We posed a series of questions to the Government, to try and get justice for the families involved and assurances that the situation is now under control, but their responses were vague and wholly inadequate.
We’ve now filed Judicial Review proceedings to ensure the Government reckons with the multiple failures in their oversight of the Immensa lab.
We believe their failure to set up and enforce a proper system to monitor and supervise the accuracy of PCR testing at private labs like Immensa breaches both their duty to protect life under the NHS Act 2006 and the human rights of the thousands of people affected.

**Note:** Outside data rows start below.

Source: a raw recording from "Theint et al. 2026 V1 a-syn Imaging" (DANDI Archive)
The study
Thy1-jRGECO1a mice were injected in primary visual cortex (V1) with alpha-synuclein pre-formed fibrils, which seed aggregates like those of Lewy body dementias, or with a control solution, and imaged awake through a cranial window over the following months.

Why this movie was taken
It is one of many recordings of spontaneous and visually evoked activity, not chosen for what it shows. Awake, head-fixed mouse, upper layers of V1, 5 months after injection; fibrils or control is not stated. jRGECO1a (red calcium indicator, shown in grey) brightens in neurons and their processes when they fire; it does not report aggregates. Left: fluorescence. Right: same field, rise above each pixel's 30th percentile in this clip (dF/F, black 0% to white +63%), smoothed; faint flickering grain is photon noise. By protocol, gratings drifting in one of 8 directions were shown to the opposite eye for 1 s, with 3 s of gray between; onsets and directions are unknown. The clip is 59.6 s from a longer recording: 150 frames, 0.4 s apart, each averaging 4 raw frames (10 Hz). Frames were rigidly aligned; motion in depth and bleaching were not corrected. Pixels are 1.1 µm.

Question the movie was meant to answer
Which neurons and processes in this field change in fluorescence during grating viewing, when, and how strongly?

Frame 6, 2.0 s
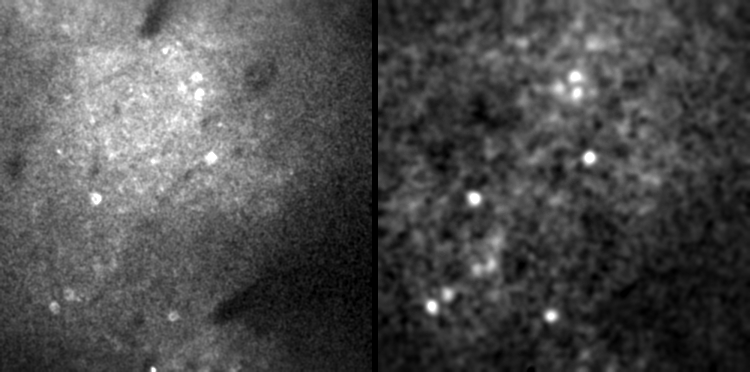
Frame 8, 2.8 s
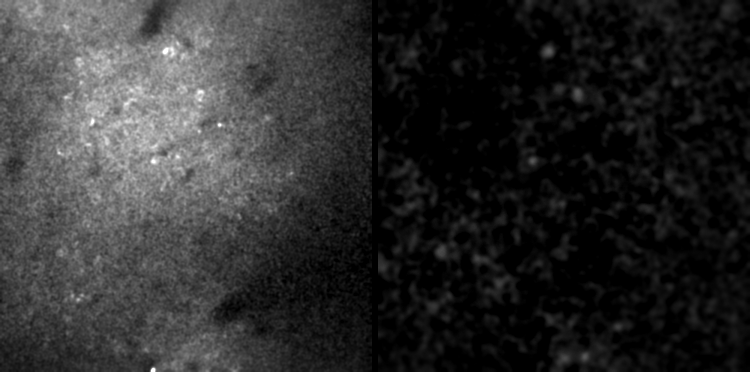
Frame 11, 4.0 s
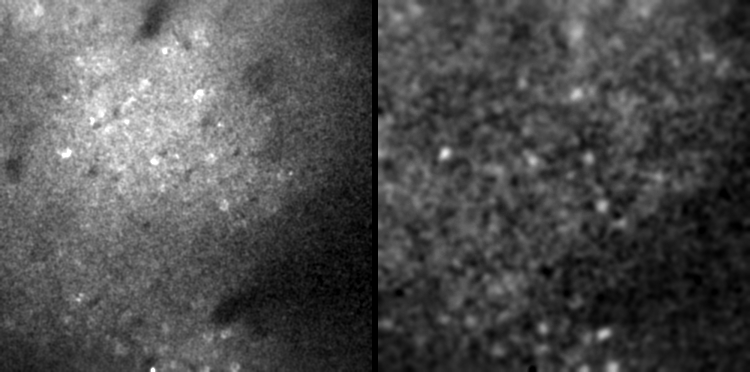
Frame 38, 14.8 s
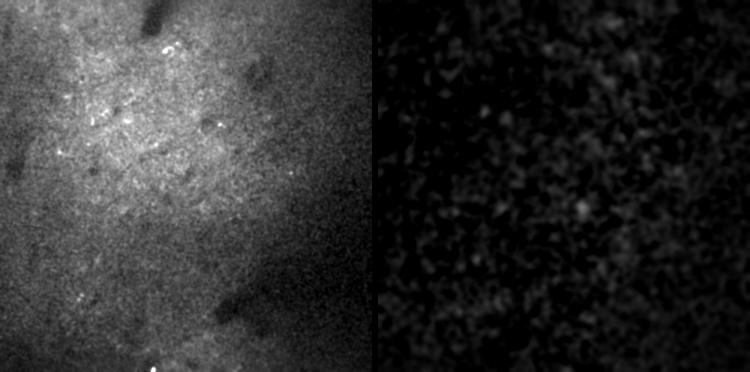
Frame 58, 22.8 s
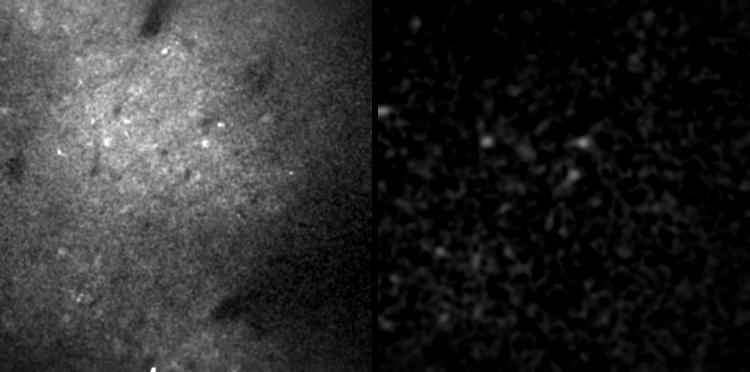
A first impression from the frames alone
The off-grid burst at 2.0 s returns in part at 33.6 to 34.0 s, so it may be a late stimulus response rather than only a focus change. The summary set the 2.0 s rise apart as off the 4 s grid and mixed with focus motion. Three bodies bright at 2.0 s reappear at matching positions about 32 s later. The right-hand body is raised at 33.6 s, the lower-left one at 34.0 s, and the trio soma at both. A second neuropil hump (33.2 s) precedes them. Inference: some neurons respond about 2 s after a particular grating peak, as an OFF or delayed response, and the sequence repeats every eight gratings. The return is weaker and spread over two frames. Focus motion at 2.0 s remains real, and the trio soma was starting its own long bout.

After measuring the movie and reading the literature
One-off burst between gratings, little of it repeats
In mouse visual cortex eleven bodies lit up together between two grating responses; the responses to the gratings repeat every 32 seconds, but only two of those eleven bodies clearly brighten again in the frames named one round later, so one repeat cannot show that this was a delayed response to a grating.

What cannot be done comes first: the test that this idea needs, the same cells over every round with the stimulus log, cannot be run on a clip that holds one repeat of this event. Nor can depth or behaviour be measured directly. The nearest available test, a late repeat in three other grating movies, came out against it (0 of 3).

Mouse visual cortex was imaged during gratings 4 s apart. Brightness peaks near multiples of 4 s; the rise at 2.0 s is off that grid and as large as a grating response. Eleven of 122 active bodies brighten in that one frame, more than in any of the other 59 off-grid frames, and most fade as grating-evoked transients do.

The reader's premise of a fixed eight-grating cycle holds up. The cells active at each grating peak resemble those eight gratings later in 7 of 7 pairs (mean r 0.47; at most 0.14 at other lags up to 12), and so do those in three of five other movies, though not in the black-screen one. The method thus finds a repeat where there is one. That the order is fixed is inferred from the cells, not read from a log.

The burst itself mostly does not return. In the two frames named, 2 of 11 bodies brighten again, at about 40-50% of their first size; in a wider window, 3 of 11. The trio soma bright in both was starting its own bout and was bright before the burst. The trio's upper soma and the two strongest burst bodies are silent. Without the two returning bodies the pattern match is 0.08.

Against my reading, late events overlap one round later more than shuffling predicts (7 against 2.1, p 0.013). Without the pair of rounds that prompted the question this is 4 against 1.8, p 0.086. Late-phase patterns also correlate weakly (0.11-0.15), and a mean late hump exists. A few real late responders are therefore possible.

Could the processing have made it? Left-panel contrast, not the baseline-divided panel, was measured. Movement within an averaged frame or in depth is not excluded: static structure is blurred at frames 6-7, though bright features lose contrast at a grating peak too. Only 1 of 11 burst bodies has a repeating grating response, so their tuning is mostly unknown.

A one-off shared event is the likeliest reading (55%, inferred). Late, selective V1 activity after grating flashes is already published (PMC4537103). The source preprint could not be read. The full 150 s recording, with four repeats or more, would decide.

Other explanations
(1) Delayed or OFF response of a few cells to one direction, about 20%. For: fixed 8-grating order is inferred from 7 of 7 grating-peak pairs with r 0.31-0.59, so 2.0 and 34.0 s fall at the same place in the sequence; 2 of 11 bodies return; the p 0.013 excess. Against: one testable repeat pair, about half amplitude, 8 of 11 absent, right body early by 0.4-0.8 s, 0 of 3 other movies show a late repeat.
(2) Movement, in depth or within a frame's 4-frame average, makes or mixes cells, about 15%. For: frames 6-7 have the 2nd and 3rd lowest match to static structure of 150 (0.570, 0.573; median 0.610), and static bright and dark features both lose contrast (z -3.9 and +2.5). Against: bright-feature contrast falls with neuropil brightness in general (r -0.67) and equally at a grating peak (frame 131, z -3.9), while dark features do not change there (z 1.0); the leading components of static structure show no jump at frame 6; most of the burst bodies decay as on-grid transients do. Axial motion was not isolated. 
(3) Photon noise or display scaling, under 2%: z up to 17.5, and rings are visible in the left panel.
(4) The trio soma merely begins its own bout: very likely for that one cell.

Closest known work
Nearest: PMC4537103 (Funayama 2015), opened by keyword passages. In awake mouse V1 layer 2/3 a brief grating flash evokes an early and a stimulus-selective late (0.4-2 s) response. Same: late activity after a grating. Differs: 17-50 ms flashes, many trials, known orientations; here 1 s drifting gratings, one pair, unknown onsets. 
PMC8376248 (Perez-Ortega 2021), opened by keyword passages: co-active ensembles in spontaneous and grating-evoked activity of mouse V1. Same: groups of cells active together; differs: tracking over weeks, no late phase-locked test. 
PMC8643497, opened by keyword passages: raised activity, and raised correlation during whisking, in somatosensory cortex after striatal fibrils; differs in area and route, and this mouse's group is unknown. 
PMC5030095, seen only as a search opening: behavioural state modulates mouse V1. 
Left as new: nothing established; only the unproven suggestion of a state-gated late response after 1 s gratings.

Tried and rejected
Small movement as the shown cause: weakened, because loss of bright-feature contrast also occurs at a grating peak. Burst mixing cells of different tuning as strong evidence: withdrawn, since only 1 of 11 has a repeating grating response. Low-pass maps: frame 6 resembles frame 84 (r 0.43) but more so frame 11 (0.51), so not specific. Rise in vessel areas at frame 6 (+15 to 25%) is like grating peaks, so does not tell focus change from neuropil light. A first motion script failed on a library argument and was rerun. Overlap windows and late-phase p values are uncorrected, and the window was chosen after it was seen. Excerpting leaves one repeat pair for this event; averaging 4 raw frames blurs timing below 0.4 s; the right panel's 30th-percentile baseline and smoothing were avoided by measuring local contrast in the left panel.

It took the Government almost a month to identify the issue and to stop sending PCR tests there. And they didn’t even announce what had happened or start contacting affected individuals until three days after that.
It’s hard to say just how much further the virus spread in that time, but the effects of this mismanagement are potentially huge. As far as we know the Government hasn’t actually investigated or confirmed the true number. Professor Deepti Gurdasani, a senior lecturer in epidemiology at Queen Mary University, estimates that the false negatives may have caused up to 200,000 further Covid-19 infections, and more than 1,000 avoidable deaths.

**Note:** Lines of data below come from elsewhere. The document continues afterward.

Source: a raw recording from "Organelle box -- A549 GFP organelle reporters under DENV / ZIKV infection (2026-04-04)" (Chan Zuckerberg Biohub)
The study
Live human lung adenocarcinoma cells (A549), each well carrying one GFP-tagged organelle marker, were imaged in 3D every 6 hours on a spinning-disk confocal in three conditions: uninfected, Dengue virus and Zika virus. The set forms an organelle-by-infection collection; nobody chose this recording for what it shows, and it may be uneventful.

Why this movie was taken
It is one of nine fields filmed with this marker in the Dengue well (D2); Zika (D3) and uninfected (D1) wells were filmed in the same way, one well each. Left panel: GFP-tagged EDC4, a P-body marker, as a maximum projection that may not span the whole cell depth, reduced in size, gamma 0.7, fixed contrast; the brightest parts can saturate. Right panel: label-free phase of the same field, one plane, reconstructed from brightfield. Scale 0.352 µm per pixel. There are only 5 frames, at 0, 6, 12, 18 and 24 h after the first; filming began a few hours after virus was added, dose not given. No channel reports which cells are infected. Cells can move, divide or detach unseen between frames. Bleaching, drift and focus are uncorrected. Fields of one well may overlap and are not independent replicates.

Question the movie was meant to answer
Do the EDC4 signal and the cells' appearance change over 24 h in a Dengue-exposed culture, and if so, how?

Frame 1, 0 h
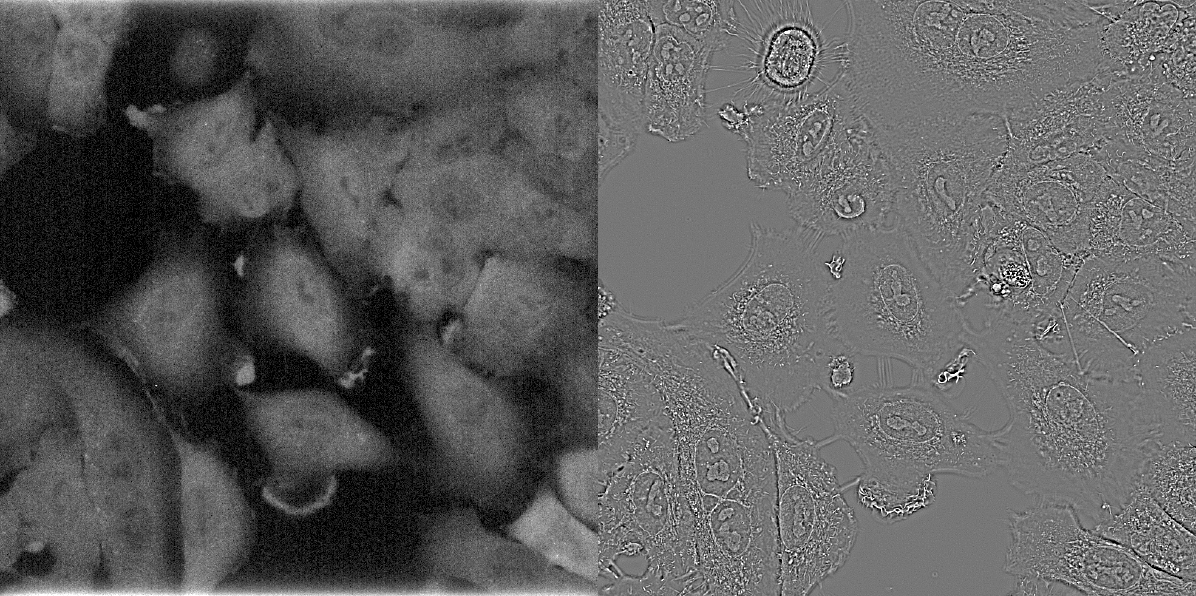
These A549 cells carry GFP on EDC4, the scaffold that links the decapping enzyme DCP2 to its activator DCP1. Together these proteins remove the 5′ cap from mRNAs, committing them to decay. In many cell types EDC4 also condenses with untranslated mRNA and decay factors into P-bodies, small cytoplasmic granules that exchange their contents with the cytosol. Dengue replicates its RNA genome on ER membranes, and other work suggests that flaviviruses interfere with P-body assembly [PMC10747610], so the experiment asks whether EDC4 redistributes as infection could progress.

At this first time point the cells look largely healthy: they are flat and spread, with intact nuclei, prominent nucleoli and granular perinuclear cytoplasm, and they form epithelial patches beside bare substrate. One cell has rounded up but stays tethered by radiating retraction fibres, which suggests mitosis, though a detaching cell could look similar; its EDC4 signal is unusually dim. At the border of the right-hand patch, a dense, coarsely granular body about 10 µm across lies over or inside a cell, beside debris. It could be cell debris being taken up, and it carries no bright EDC4-channel puncta.

EDC4 signal is weak and mostly diffuse, with only rare pinpoint spots that could be P-bodies or noise. The haze over nuclei probably includes autofluorescence and out-of-focus cytoplasm, so it does not establish nuclear EDC4. The brightest small fragments match debris in phase, not P-bodies. Filming began hours after virus addition, so this is not a pre-infection baseline.

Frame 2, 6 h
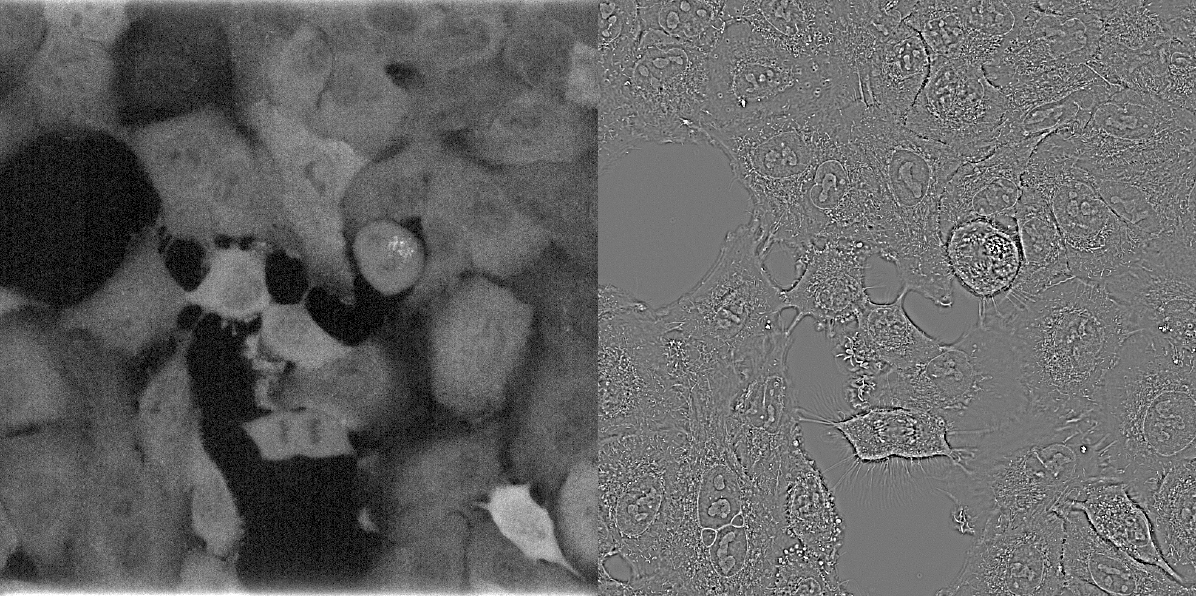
The culture is still dividing and rearranging, with no field-wide EDC4 redistribution into P-bodies. Two cells appear to be in anaphase. One, near the lower gap, is held by retraction fibres, and two parallel dark bands in its diffuse EDC4 signal, about 10 µm apart, are probably separated chromosome sets excluding the protein. The other has rounded up near the centre: two weaker EDC4-poor patches about 11 µm apart coincide with opposed fans of chromosome-like texture in phase. Where the dim rounded cell stood at 0 h there is now a flat, spread cell with the same unusually dim EDC4, so that cell probably respread, with or without dividing. Neighbouring cells have shifted and spread, closing some gaps and leaving others. The brighter, compact cells are probably thicker, so their signal need not mean more EDC4.

The central dividing cell also carries a tight cluster of bright puncta on one side, which overlies a dense granular mass like the one seen close by at 0 h. The cell probably took this body up earlier and is carrying it through division. Since P-bodies disassemble before mitosis and re-form only late in cytokinesis [PMC3534667], autofluorescent or aggregated material in that inclusion is likelier than mitotic P-bodies. This single cell does not show a Dengue effect.

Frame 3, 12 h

Many of the people given false negative PCR results have been left deeply distressed. One woman told us that, without a positive PCR result, she missed out on support that she’d otherwise have been entitled to: “I couldn’t believe it when I got the message from Test and Trace. I was so angry. I am 71 years old, and I was completely on my own. I could have died in my flat and no one would have known.”
We’re asking the Court to compel the Government to put in place proper safety checks at private labs to prevent this ever happening again and to acknowledge that people’s human rights were breached. We will keep you updated.